10、天师(3/4)
“说吧,怎么回事?”许是因为陆婉君突然改口,叶风荷心里生出了一份不满的情绪,她的态度冷淡了些许。
“叶姐姐,我也不知道莫天师为什么追着我。”陆婉君垂眼,好似在示弱:“我离席去了趟净房,出来他便堵着我纠缠不休,我只能推开他逃到这来。”
“他敢在我贤王府上乱来?”叶风荷眼神越冷,“手脚不干净的登徒子,就该剁了。”
从前的叶风荷并不会随意将打打杀杀挂在嘴边,这些年当惯了高高在上的贤王妃,打杀个冲撞内宅的外男,于她来说不过是吹去尘土。
陆婉君默默,片刻后开口:“姐姐,你知道的,这种事情不论如何,传去对我也不好。”
叶风荷一怔,想起了如今京城闹得沸沸扬扬的流言。
陆婉君看似逃出了镇国公府那个泥潭,避免了被流放岭南,可声名亦因那封御赐的和离书受到了极大的影响。人人都在议论她刻薄寡恩,只能同富贵不能共患难。

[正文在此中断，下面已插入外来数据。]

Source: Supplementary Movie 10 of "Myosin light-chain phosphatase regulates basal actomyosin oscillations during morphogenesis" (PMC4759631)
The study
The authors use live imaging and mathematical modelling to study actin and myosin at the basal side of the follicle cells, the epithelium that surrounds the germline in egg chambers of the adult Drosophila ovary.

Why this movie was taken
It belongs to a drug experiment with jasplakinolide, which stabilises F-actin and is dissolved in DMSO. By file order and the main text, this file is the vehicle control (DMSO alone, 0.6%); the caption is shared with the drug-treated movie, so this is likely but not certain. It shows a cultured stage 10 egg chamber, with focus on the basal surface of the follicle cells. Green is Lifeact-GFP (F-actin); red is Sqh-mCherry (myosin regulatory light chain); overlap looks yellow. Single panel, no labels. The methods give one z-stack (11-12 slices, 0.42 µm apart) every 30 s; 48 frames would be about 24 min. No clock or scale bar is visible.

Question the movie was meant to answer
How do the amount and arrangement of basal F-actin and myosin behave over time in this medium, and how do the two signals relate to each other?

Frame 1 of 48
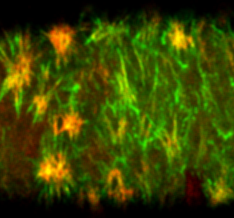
The follicle cells enclose the germline in a single epithelial layer. At its base, facing the surrounding matrix, each cell carries actin bundles anchored by integrin adhesions, on which myosin II pulls. From other work, stage 9–10 cells assemble these bundles mostly in parallel around the egg chamber's circumference, and pulses of ROCK, shut off by myosin phosphatase, switch myosin on and off about every 7 min (PMC5865161), without synchrony between cells (PMC7961075). This tension squeezes the chamber's girth and helps it elongate. Filament turnover probably lets the network recover after each contraction. The experiment tests that by stabilising F-actin, and this movie is probably the solvent baseline.

The cells already differ strongly. In many, Lifeact marks fine bundles running roughly circumferentially with little Sqh, suggesting low contractile load. In others, Sqh and F-actin are concentrated together in compact, star-shaped clusters, with actin-rich spikes radiating from a myosin-rich core. Myosin may have gathered filaments inward while their ends stayed anchored, but some spikes could be filopodia, which radiate from these bundles into neighbouring cells (PMC7174421). One sharply bounded cell at the flank has diffuse Sqh but almost no Lifeact, possibly because it lacks the reporter. These clusters are more condensed than typical parallel bundles; one frame cannot say whether they are transient contraction peaks or lasting collapsed networks.

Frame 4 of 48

更难听的还是议论她无子,与镇国公季衍成婚五年无所出,家宅内又无通房小妾,悍妒和无子、无情无义,死死地扎在陆婉君身上。
更不要提贤王他……
想到这,叶风荷心下多了几分怜悯,“我知道了,你放心,这事有我。”
“多谢姐姐。”陆婉君从袖中拿出一个粉色小荷包,“姐姐,我现在没什么能拿得出手的,只剩这手绣工还算过得去。送给小郡主,当我私下的一份心意吧。”
荷包尺寸小巧,能装些小东西做成布玩具。还能用来装上驱虫的香草,放在孩子身边。一看就是用了心思做的。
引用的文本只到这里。